Al Maestro Rapacchietta saranno dedicate due intere serate musicali (inizio ore 20, Piazza Belvedere), con la partecipazione del Gruppo, diretto dal figlio Franco, "Folk Vomano", del duo "Campioni d'Italia" e di numerose altre realtà del territorio che dell'utilizzo dell'organetto hanno fatto il loro tratto distintivo. Domenica 17 giugno (ore 10, Sala Consiliare del Municipio) sarà invece l'occasione per riconoscere pubblicamente il fondamentale ruolo svolto da Rapacchietta nella diffusione e nella valorizzazione dell'organetto e delle musica tradizionale abruzzese: nell'occasione il Comune di Cellino Attanasio gli conferirà l'Attestato di Civica Benemerenza.
Ma l'agenda degli appuntamenti di "Organetto, Amore e Cultura" non finisce qui. Nella raffinata cornice dell'ex Chiesa di Santo Spirito, con inizio alle ore 16.00, domenica pomeriggio avrà luogo un incontro pubblico dedicato alla storia e all'uso di questo autorevole strumento musicale.

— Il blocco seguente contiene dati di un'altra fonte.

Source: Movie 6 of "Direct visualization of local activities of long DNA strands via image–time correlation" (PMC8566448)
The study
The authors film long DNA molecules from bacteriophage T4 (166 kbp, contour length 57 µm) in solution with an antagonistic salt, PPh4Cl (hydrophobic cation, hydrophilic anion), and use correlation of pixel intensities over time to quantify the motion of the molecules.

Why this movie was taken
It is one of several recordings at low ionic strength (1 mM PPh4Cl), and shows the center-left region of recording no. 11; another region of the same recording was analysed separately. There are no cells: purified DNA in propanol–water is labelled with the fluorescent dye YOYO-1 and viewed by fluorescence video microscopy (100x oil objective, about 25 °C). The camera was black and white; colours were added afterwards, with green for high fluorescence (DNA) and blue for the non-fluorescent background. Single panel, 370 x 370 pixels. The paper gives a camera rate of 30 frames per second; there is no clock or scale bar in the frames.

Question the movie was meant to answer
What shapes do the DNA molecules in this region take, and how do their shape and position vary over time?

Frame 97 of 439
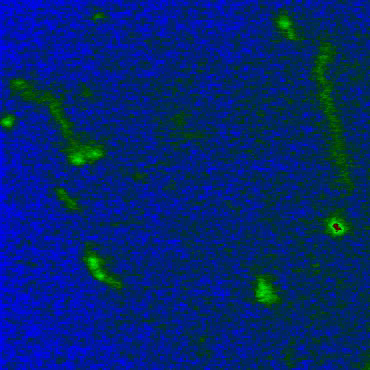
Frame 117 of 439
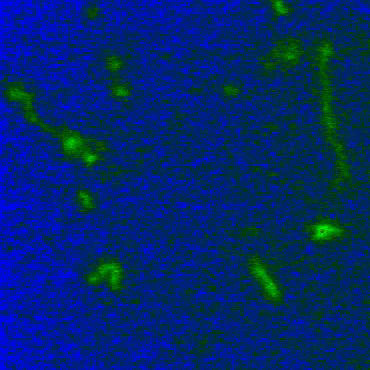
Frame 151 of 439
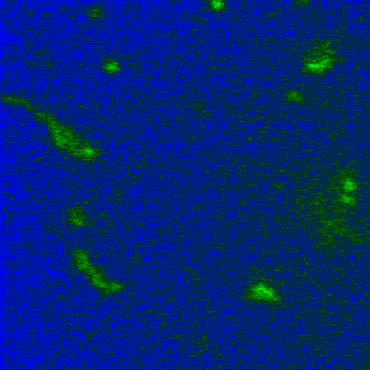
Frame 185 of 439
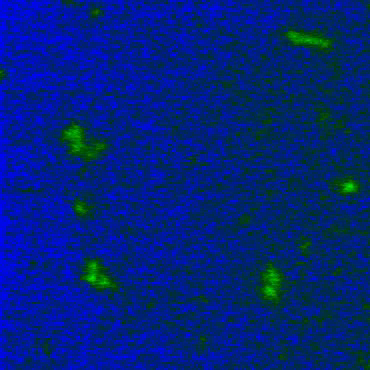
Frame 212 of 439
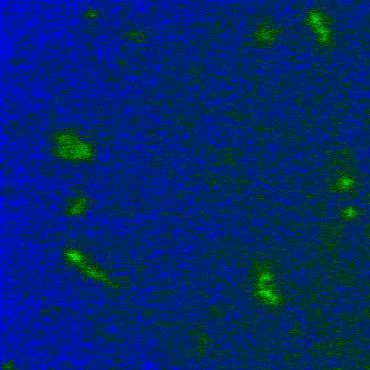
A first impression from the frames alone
A bead moves along a still-spanning strand before the gap opens, as if one of two parallel DNA segments broke first. Frames: at frame 126 the strand spans its full length with no bead. The earlier notes place the bead about 0.25 s before the gap, creeping upward while DNA still spans. At frame 138 the upper part is still a straight thin strand with a dense spot exactly at its cut end, and the lower part is short and separate. By frame 163 the upper part is one compact bright body. Known: a stretched polymer released at one end recoils from that end, so a dense blob grows there while the rest stays extended. That explains the bead after the cut but not before it. Inference: the strand may be a folded chain or two parallel molecules. The first break would send a recoil bead along the surviving segment, and the second would open the gap. A slack knot or a small second molecule sliding on the strand remains possible.

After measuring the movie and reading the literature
Drifting DNA probably made bead before strand broke
A bright spot did sit on a stretched DNA strand for about half a second before it broke, but the DNA below the spot kept its brightness, so the spot was more likely another small piece of DNA drifting onto the strand than the first of two parallel strands snapping.

First, what is not shown: the origin of the bead and any role in the break are inferred. There is one event, in one focal plane, with a nonlinear colour map, and no in-plane approach of a visitor was seen.

The strand is a long DNA molecule held at two places and stretched over about 23 µm. The first reader saw a bead on it before it broke, and that is right. Light gathers mid-strand from frame 125, and 8 of 9 frames from 128 to 136 exceed the control limit of a bead detector that also finds an obvious visitor at 54-64. The strand is continuous at 136 and open at 137. The lead is about half a second.

The reading, that one of two parallel segments broke first, predicts that brightness per length below the bead falls to about half. It did not: 424±10 before, 435±12 with the bead. With bright values compressed it was 300±7 and 285±8, a fall of about 5%, which is within 1.5 standard errors. Equal parallel segments are excluded; a much thinner companion is not.

The likelier account is another piece of DNA drifting onto the strand. The whole strand reads brighter than in any earlier window (525 against at most 486), the bead is off-axis in 4 of 8 frames, and a separate spot is left near the cut end from 142. Four visits without a break were counted: two on this strand, one in Movie 1, one in Movie 9. In Movie 9 a blur on the strand sharpens into a compact bead and blurs away again while the strand holds for some 290 frames more. That is arrival through focus, as proposed here.

Against this: the brightness rise shrinks to about 4% after correction, the bead moved faster than all 17 upward tracks (17 of 24 moved up), and it cannot be followed through 137-141. A slack loop or slip-knot of the strand itself remains possible at about one in four; it would need only 5% of the strand's light.

A mid-strand bead came first in 0 of 3 other breaks checked (Movies 1, 7, 9); in Movie 7 the detector was disturbed by the bright anchor. One of five visits was followed by a break. So nothing supports a trigger beyond a single coincidence.

The paper shows this strand in Figs 2, 9 and 10, with ~5 s steps in Fig. 10 that miss the bead and the cut, and reports disconnections in other recordings. The nearest other paper opened, PMC5904144, shows bright knots on confined DNA without breaks. What is new is small: the timing of one bead before one break.

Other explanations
1. Slack loop, slip-knot or hairpin in the strand itself (about 23%). For: gradual growth from 125, off-axis, left bulge at 124; a tracker linked a faint peak on the strand from y 153 (frame 105) to y 129 (frame 127), ending at the bead's place. Against that precursor: the brightest-point detector shows no excess and jumps in position at 105-127. Against: no measurable thinning of the strand, though a 5% bead would escape that test.
2. Local damage or unravelling where the strand later broke (about 6%). Against: the gap opened below the bead; no mid-strand precursor in 3 of 3 other breaks.
3. Two-step break of two equal parallel or folded segments (about 3%). Predicts ~212 below the bead; 435±12 measured; halving stays excluded with colour-map correction. A much thinner companion strand is not excluded.
4. Display or compression artefact (about 3%). Against: also in the overlapping Movie 5 view of the same recording; no duplicate frames.
The blob on the retracting end after the cut is ordinary recoil; condensation after a cut is also seen in Movies 1, 7 and 9.

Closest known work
PMC8566448 (opened): same recordings. Same: stretched strands disconnect; bright motile spot marked on a strand. Differs: no bead before a cut is described.
PMC5904144 (opened, passages): knots on DNA extended in nanochannels are persistent, localised bright features. Same look; differs in confinement, knots made by compression, no break.
PMC3799460 (listing only, not opened): uneven YOYO staining, background.
Four searches on breakage, paired strands and colliding DNA gave nothing closer. Left as new: only the timing of one bead about 0.5 s before one break, which may be chance.

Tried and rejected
- Halving below the bead: not found.
- Duplicate frames: none.
- In-plane approach: none seen.
- Same bead detector in the last 8 frames before other breaks: Movie 1 median 1.44 (control 1.66) and Movie 9 2.01 (control 1.99), no bead. Movie 7 was raised (4.33 vs 2.87; 2.3% of windows as high), but in 7 of 8 frames the peak lay at x 224-242 near the bright anchored end, not mid-strand, so that test is contaminated; by eye no mid-strand bead in alternate frames.
- In Movie 1 a small spot hovered near, not on, the strand just before its break.
- Post-cut total flux: too noisy (39,800±4,900 and 20,900±6,000 SD vs ~67,400).
- First linearity test: confounded by a fixed window, replaced.
- A causal test and a depth measurement cannot be made from one single-plane event; raw camera data are not available.

Al convegno "L'Organetto Diatonico: dinamiche di conservazione e trasformazione nella tradizione popolare" parteciperanno infatti suonatori, maestri, costruttori, studiosi e organizzatori di festival che lungo questi anni, grazie al contributo di figure come quella di Rapacchietta, hanno riscoperto e fatto conoscere sonorità e profondità emotive di uno degli strumenti più rilevanti della nostra cultura musicale.